Consolidated Infrastructure share price loses another 37% on more bad earnings news
The decline in profit is going to be worse than the 55% drop flagged last week, as the risks facing its power subsidiary are bigger than it previously assumed
Consolidated Infrastructure Group’s share price crashed 37% to R5 on Tuesday, after it said its expected earnings decline would be worse than its earlier forecast of 55%.
Tuesday’s crash followed a 21% drop on November 9, when the engineering group issued a trading statement saying it expected to report before November 30 that its basic and headline earnings per share for the year to end-August would decline by as much as 55%.
Consolidated Infrastructure Group said in Tuesday’s statement that at a board meeting on Monday to approve the results, directors decided that risks related to three large, multiyear engineering contracts on which power projects subsidiary Conco was working, were not being accounted for fully.
"Whilst these contracts remain profitable, the margins previously recognised may result in adjustments to the results in the current reporting period," the updated trading statement said.
Some of Conco’s projects had become more expensive due to adjustments to the original scope of the work required, and it was struggling to recoup this money.
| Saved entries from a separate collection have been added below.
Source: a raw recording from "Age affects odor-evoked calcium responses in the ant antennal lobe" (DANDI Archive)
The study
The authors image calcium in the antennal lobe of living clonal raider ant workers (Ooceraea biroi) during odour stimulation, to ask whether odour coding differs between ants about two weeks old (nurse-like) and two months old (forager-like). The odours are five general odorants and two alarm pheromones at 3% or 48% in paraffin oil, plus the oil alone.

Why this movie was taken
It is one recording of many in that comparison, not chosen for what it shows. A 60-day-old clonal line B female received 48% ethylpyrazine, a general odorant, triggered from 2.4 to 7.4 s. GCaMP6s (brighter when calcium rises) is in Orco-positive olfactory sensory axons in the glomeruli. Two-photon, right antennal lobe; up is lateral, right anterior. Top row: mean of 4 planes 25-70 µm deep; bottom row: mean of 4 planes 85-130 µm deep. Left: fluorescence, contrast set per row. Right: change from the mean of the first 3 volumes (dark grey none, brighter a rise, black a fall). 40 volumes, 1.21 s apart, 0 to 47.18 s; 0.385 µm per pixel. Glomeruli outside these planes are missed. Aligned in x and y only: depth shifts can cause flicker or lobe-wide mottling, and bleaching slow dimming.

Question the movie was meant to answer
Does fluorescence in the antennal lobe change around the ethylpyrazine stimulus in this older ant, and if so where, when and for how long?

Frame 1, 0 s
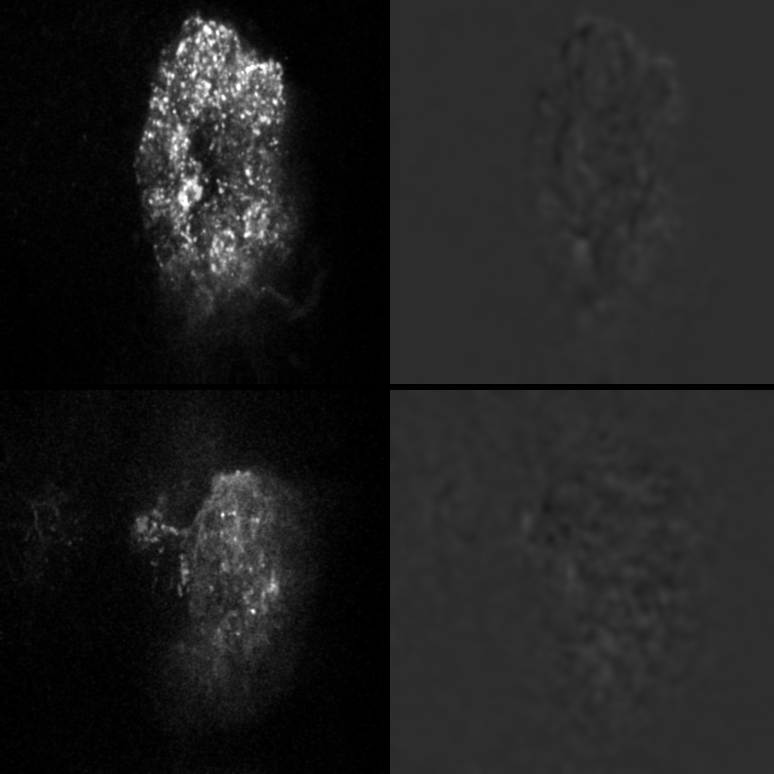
The system is the right antennal lobe, the first odour relay in the ant's brain, seen through the axon endings of its olfactory sensory neurons. These neurons have their cell bodies in the antenna, where an odorant receptor paired with the co-receptor Orco opens a cation channel when it binds odorant. In Drosophila, axons from neurons sharing a receptor converge on the same glomerulus, and the same is expected here; female ants of different species have 270 to 500 glomeruli (PMC11160473). Spikes reaching the terminals open calcium channels, which drives transmitter release onto projection neurons and local interneurons. GCaMP6s therefore reports input to the lobe, not its output.

In the shallow planes, labelled terminals form a punctate shell of packed glomeruli around a darker centre, probably neuropil that these axons do not enter. Deeper, the axons fill a more diffuse mass, with a small arborised cluster tethered to its posterior side by a thin process.

Ethylpyrazine is due at 2.4 s, and the test is whether an old ant's axons respond in a few glomeruli or many. No glomerulus stands out from the fine mottling of the change maps, but this volume is itself part of the baseline, so the flat map cannot show that the axons are silent. GCaMP6s is visible even at rest, so bright puncta reflect sensor amount as well as calcium, not necessarily activity.

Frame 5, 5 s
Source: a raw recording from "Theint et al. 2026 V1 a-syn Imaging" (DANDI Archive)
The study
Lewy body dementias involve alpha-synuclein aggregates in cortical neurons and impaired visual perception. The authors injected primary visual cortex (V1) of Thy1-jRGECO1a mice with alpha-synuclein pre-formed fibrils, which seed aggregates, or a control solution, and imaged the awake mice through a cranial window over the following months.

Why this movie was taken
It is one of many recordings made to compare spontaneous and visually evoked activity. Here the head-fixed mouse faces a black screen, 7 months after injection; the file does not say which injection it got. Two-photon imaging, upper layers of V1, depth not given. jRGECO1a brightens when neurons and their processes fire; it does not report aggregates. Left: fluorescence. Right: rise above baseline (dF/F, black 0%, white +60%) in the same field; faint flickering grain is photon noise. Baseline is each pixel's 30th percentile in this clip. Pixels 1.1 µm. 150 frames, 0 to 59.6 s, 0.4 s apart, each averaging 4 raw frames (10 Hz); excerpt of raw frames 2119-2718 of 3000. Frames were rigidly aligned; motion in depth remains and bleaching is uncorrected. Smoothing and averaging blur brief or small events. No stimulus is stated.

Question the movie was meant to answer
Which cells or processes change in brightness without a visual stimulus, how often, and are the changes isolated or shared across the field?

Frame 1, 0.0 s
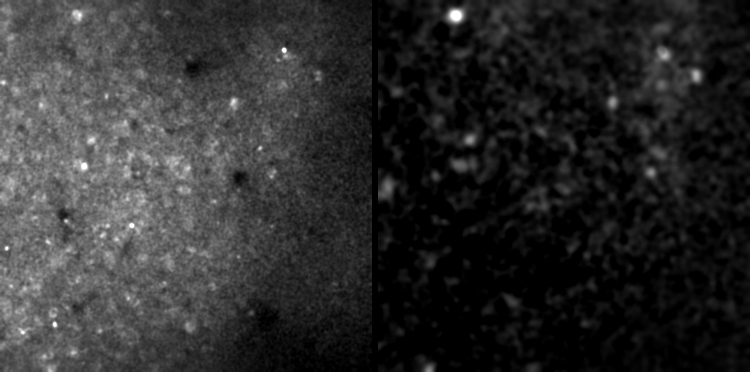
This is the upper cortex of an awake mouse's V1, where Thy1-driven jRGECO1a labels mainly excitatory pyramidal neurons. Spikes or strong synaptic input let calcium in, and the sensor brightens and then fades over hundreds of milliseconds as calcium is cleared, so single spikes are not resolved here. The diffuse glow is probably neuropil, the dense mesh of dendrites and axons, and the dark gaps are probably blood vessels, which lack sensor. The compact spots could be dendrites cut in cross-section or small slices of somata. Seeded alpha-synuclein aggregates could alter excitability or synapses, but they are invisible here and this animal's injection is unknown. The recording asks what the circuit does without a visual stimulus, when recurrent input and arousal can still drive firing.

At this moment activity is sparse. One compact structure near the field's edge is far above its baseline, a handful of others are moderately raised, several grouped on the dimmer side, and most of the neuropil is quiet. Several of the brightest puncta show no rise, so brightness alone does not mean firing; some may be sensor accumulated in lysosomes, known for jRGECO1a. One frame cannot tell whether these rises are beginning or decaying, or share a common input.

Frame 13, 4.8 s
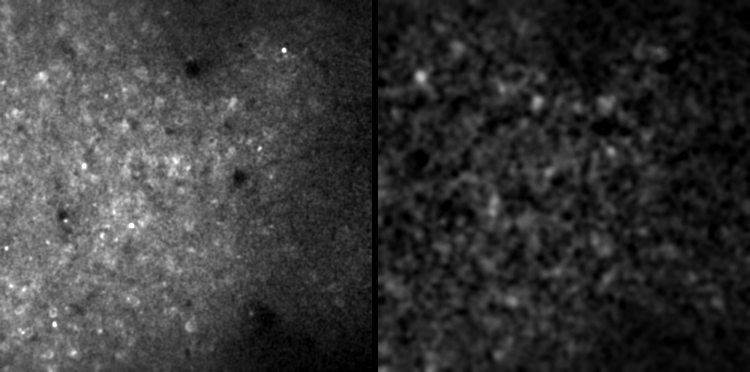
Firing stays sparse and passes from one small structure to another. The structure at the field's edge that led at the start is back near baseline by 0.8 s, and most of its moderately raised companions have faded by 1.6 s, so they were probably caught late in brief transients. Another structure near the opposite margin of the brighter tissue is active briefly at 1.2 s, then holds a strong signal from 2.4 to 2.8 s and a weaker one until 4.0 s, longer than one transient should last, so it probably fires repeatedly. Separate ones peak at 3.2 and 4.0 s. The one at 3.2 s looks ring-like and about cell-sized, which suggests a soma with a sensor-poor nucleus. These staggered peaks argue against one shared volley.

The neuropil differs. It is modestly raised across the field at 3.6 s, drops below baseline at 4.0 s and is about 8% up at 4.8 s, on the brighter and dimmer sides alike. The brightest puncta keep their brightness through this swing and the resting outlines do not change, so tissue shifting in depth is unlikely. Shared synaptic input, perhaps from an arousal change, is the simpler reading. A few spots stay dark as the neuropil brightens, as vessels or unresponsive structures would.

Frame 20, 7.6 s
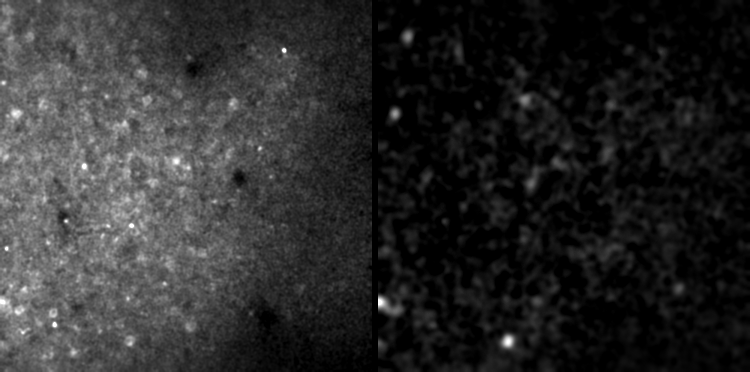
Individual neurons and processes still fire in small, mostly staggered events, but some now repeat or coincide. An elongated structure, perhaps a dendrite segment, brightens between 4.8 and 5.2 s and is mostly back down by 5.6 s. Another builds from 6.4 s, peaks at 6.8 s and is nearly gone by 7.2 s, while a roughly cell-sized spot among the central puncta is raised only at 6.8 s. One compact structure near a corner is active at 5.2 s, flickers weakly, then is strong again at 7.2 s together with another on the same side. Both stay raised at 7.6 s, so those two may share input, though one coincidence could be chance.

The neuropil is about 8% above baseline at 5.2 s, drops by 5.6 s, mostly on the dimmer side, partly recovers by 6.4 s and is near baseline by 7.6 s. Decay of a shared synaptic drive could explain this. At 7.6 s the brightest puncta hold their brightness, no vessel changes size beyond its usual frame-to-frame variation and the resting outlines match their neighbours, so the tissue has not visibly changed depth. The strong rises first seen then, at the field's edge and below, are therefore probably local firing; one was already weakly raised at 7.2 s.

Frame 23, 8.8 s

"Conco, in addition, took on a significantly higher number of overhead lines contracts, resulting in higher execution risks and cost overruns having a negative impact of R52m on the August 31 2017 results.
"The results will be further impacted by R9m as a result of a reduction in anticipated profit recognised from Angola Environmental Services, additional amortisation of intangible assets of R12m and a final adjustment to our foreign exchange loss of R19m."
Echoing problems reported by other engineering groups, Consolidated Infrastructure Group said it had suffered from political and civil unrest, delays in the award of and technical signoff on the start of projects, and the contraction of opportunities in the South African power sector.